龙清河没想到箫长林竟然在这里算计自己,他很恼火,同样也意识到江亦清已经被算计了,这让龙清河心中升起一种不安的预感,他拉开和箫长林之间的距离,主动后退两步,怕的就是箫长林忽然倒下来碰瓷自己,这若是被有心人拿来做文章,他很难撇清关系。
迅速给江亦清打了电话。
“什么事?”江亦清显得有些不耐烦。
龙清河说:“箫长林动不了。”
“什么意思?”江亦清声音有些急促。
龙清河说:“箫长林做了准备,码头附近都是他的人,并且还有些是江风的竞争对手,我今天若是对箫长林动手,会连累江风,你确定要我动手吗?”
他的话让江亦清陷入了沉默,江亦清是没想到箫长林竟然准备得这么迅速,十分认真地询问:“你确定,他不是只带了萧家的人?”

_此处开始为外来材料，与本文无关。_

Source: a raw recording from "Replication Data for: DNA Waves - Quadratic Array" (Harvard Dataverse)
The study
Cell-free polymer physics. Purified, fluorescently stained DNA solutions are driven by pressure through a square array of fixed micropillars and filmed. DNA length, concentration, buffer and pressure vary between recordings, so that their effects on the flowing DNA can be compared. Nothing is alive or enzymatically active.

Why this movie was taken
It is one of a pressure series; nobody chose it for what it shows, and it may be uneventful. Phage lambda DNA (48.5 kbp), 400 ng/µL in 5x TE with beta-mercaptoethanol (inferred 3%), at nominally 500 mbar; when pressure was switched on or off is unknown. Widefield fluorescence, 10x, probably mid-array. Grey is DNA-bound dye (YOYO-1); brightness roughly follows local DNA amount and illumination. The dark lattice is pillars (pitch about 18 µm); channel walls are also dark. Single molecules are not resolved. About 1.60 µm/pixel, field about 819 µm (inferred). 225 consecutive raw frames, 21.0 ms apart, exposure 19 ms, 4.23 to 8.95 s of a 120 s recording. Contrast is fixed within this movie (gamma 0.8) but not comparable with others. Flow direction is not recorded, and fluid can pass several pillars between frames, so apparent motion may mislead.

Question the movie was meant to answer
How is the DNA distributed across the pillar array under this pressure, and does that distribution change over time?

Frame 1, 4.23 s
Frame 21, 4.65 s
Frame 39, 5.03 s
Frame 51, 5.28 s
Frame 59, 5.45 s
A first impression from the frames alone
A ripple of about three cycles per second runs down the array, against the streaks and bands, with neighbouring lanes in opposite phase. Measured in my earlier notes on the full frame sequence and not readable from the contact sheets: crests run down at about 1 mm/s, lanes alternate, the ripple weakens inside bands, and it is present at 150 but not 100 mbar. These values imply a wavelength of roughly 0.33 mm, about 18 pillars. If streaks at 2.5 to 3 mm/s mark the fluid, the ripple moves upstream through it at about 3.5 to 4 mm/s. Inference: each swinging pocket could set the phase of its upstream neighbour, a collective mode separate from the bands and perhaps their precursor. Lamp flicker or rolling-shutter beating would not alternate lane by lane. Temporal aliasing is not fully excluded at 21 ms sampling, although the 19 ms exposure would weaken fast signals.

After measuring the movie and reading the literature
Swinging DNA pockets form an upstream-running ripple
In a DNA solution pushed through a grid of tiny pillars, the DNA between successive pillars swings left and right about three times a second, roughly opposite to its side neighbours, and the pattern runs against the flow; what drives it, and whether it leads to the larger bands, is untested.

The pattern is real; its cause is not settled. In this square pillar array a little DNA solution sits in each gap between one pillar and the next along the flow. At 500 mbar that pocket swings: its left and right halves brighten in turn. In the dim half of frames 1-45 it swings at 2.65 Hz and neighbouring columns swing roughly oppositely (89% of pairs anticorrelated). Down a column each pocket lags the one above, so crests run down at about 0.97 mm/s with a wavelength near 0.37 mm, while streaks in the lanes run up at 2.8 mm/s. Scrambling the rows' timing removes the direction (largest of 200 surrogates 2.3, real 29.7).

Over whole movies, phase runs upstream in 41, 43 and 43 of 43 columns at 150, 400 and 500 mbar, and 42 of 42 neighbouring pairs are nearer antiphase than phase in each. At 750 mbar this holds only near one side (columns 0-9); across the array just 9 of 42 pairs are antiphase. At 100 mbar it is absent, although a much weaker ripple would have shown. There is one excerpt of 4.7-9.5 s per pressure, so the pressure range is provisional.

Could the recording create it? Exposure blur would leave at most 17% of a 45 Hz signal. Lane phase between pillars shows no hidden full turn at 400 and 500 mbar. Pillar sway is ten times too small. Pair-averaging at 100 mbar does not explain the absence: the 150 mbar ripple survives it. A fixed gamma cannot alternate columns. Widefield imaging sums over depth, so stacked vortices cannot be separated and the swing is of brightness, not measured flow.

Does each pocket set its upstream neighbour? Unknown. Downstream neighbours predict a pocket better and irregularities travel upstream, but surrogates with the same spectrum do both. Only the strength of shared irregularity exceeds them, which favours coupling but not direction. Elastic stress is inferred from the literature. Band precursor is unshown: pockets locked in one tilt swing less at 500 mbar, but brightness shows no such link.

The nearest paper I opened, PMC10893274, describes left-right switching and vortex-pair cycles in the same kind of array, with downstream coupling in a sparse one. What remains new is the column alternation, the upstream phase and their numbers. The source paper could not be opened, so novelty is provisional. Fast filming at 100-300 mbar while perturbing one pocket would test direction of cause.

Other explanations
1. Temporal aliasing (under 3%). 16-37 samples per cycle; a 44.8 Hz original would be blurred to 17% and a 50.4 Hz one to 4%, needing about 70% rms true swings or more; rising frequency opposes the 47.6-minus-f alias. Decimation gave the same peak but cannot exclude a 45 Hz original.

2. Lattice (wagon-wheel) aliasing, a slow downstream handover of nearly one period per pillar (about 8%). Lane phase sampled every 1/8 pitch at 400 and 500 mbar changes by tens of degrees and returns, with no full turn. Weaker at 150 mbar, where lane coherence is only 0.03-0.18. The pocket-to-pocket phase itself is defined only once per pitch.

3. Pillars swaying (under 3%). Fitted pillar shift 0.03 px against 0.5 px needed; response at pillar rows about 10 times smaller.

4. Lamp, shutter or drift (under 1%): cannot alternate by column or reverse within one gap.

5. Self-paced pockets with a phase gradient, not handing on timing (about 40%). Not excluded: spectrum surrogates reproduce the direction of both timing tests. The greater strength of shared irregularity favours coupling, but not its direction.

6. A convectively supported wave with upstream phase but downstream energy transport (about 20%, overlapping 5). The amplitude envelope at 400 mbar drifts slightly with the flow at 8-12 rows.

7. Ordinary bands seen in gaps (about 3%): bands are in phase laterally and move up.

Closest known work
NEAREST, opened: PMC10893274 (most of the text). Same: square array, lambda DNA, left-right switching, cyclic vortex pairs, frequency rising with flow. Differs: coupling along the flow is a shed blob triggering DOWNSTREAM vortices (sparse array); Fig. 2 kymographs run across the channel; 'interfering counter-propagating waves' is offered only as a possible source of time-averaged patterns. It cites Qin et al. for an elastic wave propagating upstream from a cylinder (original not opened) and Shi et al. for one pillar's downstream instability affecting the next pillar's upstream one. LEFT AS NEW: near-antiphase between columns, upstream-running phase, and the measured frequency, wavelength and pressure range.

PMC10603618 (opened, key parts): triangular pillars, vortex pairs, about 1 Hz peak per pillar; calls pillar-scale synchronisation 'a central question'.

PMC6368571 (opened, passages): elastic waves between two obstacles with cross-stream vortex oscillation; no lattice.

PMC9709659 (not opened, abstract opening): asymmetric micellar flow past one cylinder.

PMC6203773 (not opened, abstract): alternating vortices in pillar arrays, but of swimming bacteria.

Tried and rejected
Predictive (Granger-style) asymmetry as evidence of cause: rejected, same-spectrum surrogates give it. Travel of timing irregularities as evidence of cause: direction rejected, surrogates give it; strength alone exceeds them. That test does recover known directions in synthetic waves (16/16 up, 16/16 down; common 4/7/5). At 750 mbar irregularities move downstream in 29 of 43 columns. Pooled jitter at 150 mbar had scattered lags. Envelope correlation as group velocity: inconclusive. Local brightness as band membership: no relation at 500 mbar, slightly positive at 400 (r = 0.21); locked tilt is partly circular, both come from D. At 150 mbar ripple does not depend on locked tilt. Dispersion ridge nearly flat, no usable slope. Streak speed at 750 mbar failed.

“不止,码头附近还有京都内别的势力,都在监视我的举动,我确定他们不是箫长林的人。”龙清河回答,同时也压低了声音:“你若是非要除掉箫长林,我也能做到,但我若是这么做了,之后上头的人追究下来,责任恐怕要你和江风担着。”
这话令江亦清沉默了,他倒是没想到箫长林竟然在这里等着自己,沉默了良久,陷入了沉思。江亦清很明白,今日的事情已经做到这份上了,已经完全没有退路了,他倒是可以轻而易举的除掉所有挡住自己路的人,可是转念一想,这么做岂不是意味着江风也要受到牵连。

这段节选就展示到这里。